■ Brief
Retype each line below precisely and omit all images.

Records from a dataset
# # # # #
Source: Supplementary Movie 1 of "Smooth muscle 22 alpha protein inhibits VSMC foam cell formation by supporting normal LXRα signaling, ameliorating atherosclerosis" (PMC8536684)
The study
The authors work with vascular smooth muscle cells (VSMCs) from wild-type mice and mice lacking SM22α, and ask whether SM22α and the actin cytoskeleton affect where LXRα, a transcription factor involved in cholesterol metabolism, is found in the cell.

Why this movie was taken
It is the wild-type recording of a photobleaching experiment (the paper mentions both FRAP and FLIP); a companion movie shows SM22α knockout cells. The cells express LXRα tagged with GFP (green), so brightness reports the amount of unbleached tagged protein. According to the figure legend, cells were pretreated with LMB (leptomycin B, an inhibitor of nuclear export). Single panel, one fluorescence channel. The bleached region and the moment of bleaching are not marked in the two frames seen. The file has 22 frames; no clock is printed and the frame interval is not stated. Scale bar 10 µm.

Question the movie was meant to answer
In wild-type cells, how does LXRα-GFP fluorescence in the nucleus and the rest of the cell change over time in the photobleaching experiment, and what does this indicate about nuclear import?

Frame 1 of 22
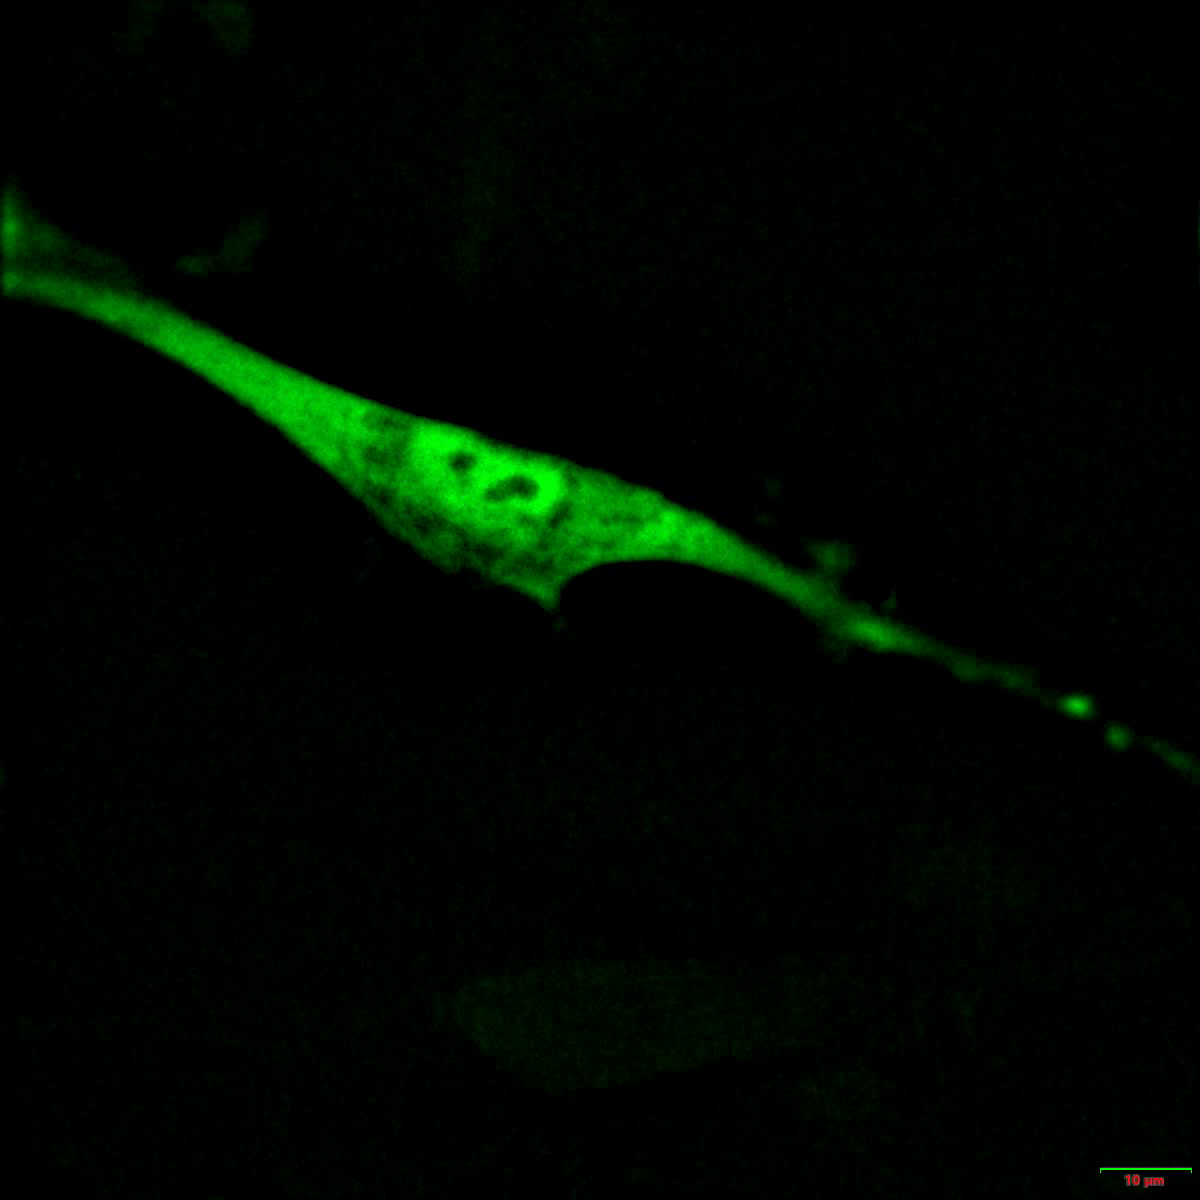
This wild-type vascular smooth muscle cell divides its LXRα-GFP between nucleus and cytoplasm. LXRα is a nuclear receptor that is activated by oxysterols and, with RXR, switches on cholesterol-efflux genes such as ABCA1, so it must enter the nucleus to act. From other work, it carries nuclear localisation signals that importins recognise at the pores, and export returns some of it to the cytoplasm. Leptomycin B blocks the exportin CRM1, so once one pool is bleached, exchange between compartments should mainly report import, apart from any CRM1-independent leak. The authors ask whether SM22α and the actin it binds affect that traffic, perhaps by holding LXRα in the cytoplasm.

The cell appears to be in its pre-bleach state: the nucleus is the brightest compartment, and no region looks selectively emptied. LXRα-GFP fills the nucleoplasm but is largely excluded from two nucleoli, as expected for a factor working on chromatin outside them. A large cytoplasmic pool remains despite the export block, extending along the spindle-shaped cell's processes. It is diffuse rather than visibly filamentous, so actin binding can't be judged here. Darker patches around the nucleus are probably organelles that exclude the protein. A much dimmer cell nearby probably expresses little of it.

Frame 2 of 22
# # # # #
■ Answer for the task
Source: Supplementary Movie 1 of "Smooth muscle 22 alpha protein inhibits VSMC foam cell formation by supporting normal LXRα signaling, ameliorating atherosclerosis" (PMC8536684)
The study
The authors work with vascular smooth muscle cells (VSMCs) from wild-type mice and mice lacking SM22α, and ask whether SM22α and the actin cytoskeleton affect where LXRα, a transcription factor involved in cholesterol metabolism, is found in the cell.

Why this movie was taken
It is the wild-type recording of a photobleaching experiment (the paper mentions both FRAP and FLIP); a companion movie shows SM22α knockout cells. The cells express LXRα tagged with GFP (green), so brightness reports the amount of unbleached tagged protein. According to the figure legend, cells were pretreated with LMB (leptomycin B, an inhibitor of nuclear export). Single panel, one fluorescence channel. The bleached region and the moment of bleaching are not marked in the two frames seen. The file has 22 frames; no clock is printed and the frame interval is not stated. Scale bar 10 µm.

Question the movie was meant to answer
In wild-type cells, how does LXRα-GFP fluorescence in the nucleus and the rest of the cell change over time in the photobleaching experiment, and what does this indicate about nuclear import?

Frame 1 of 22
This wild-type vascular smooth muscle cell divides its LXRα-GFP between nucleus and cytoplasm. LXRα is a nuclear receptor that is activated by oxysterols and, with RXR, switches on cholesterol-efflux genes such as ABCA1, so it must enter the nucleus to act. From other work, it carries nuclear localisation signals that importins recognise at the pores, and export returns some of it to the cytoplasm. Leptomycin B blocks the exportin CRM1, so once one pool is bleached, exchange between compartments should mainly report import, apart from any CRM1-independent leak. The authors ask whether SM22α and the actin it binds affect that traffic, perhaps by holding LXRα in the cytoplasm.

The cell appears to be in its pre-bleach state: the nucleus is the brightest compartment, and no region looks selectively emptied. LXRα-GFP fills the nucleoplasm but is largely excluded from two nucleoli, as expected for a factor working on chromatin outside them. A large cytoplasmic pool remains despite the export block, extending along the spindle-shaped cell's processes. It is diffuse rather than visibly filamentous, so actin binding can't be judged here. Darker patches around the nucleus are probably organelles that exclude the protein. A much dimmer cell nearby probably expresses little of it.

Frame 2 of 22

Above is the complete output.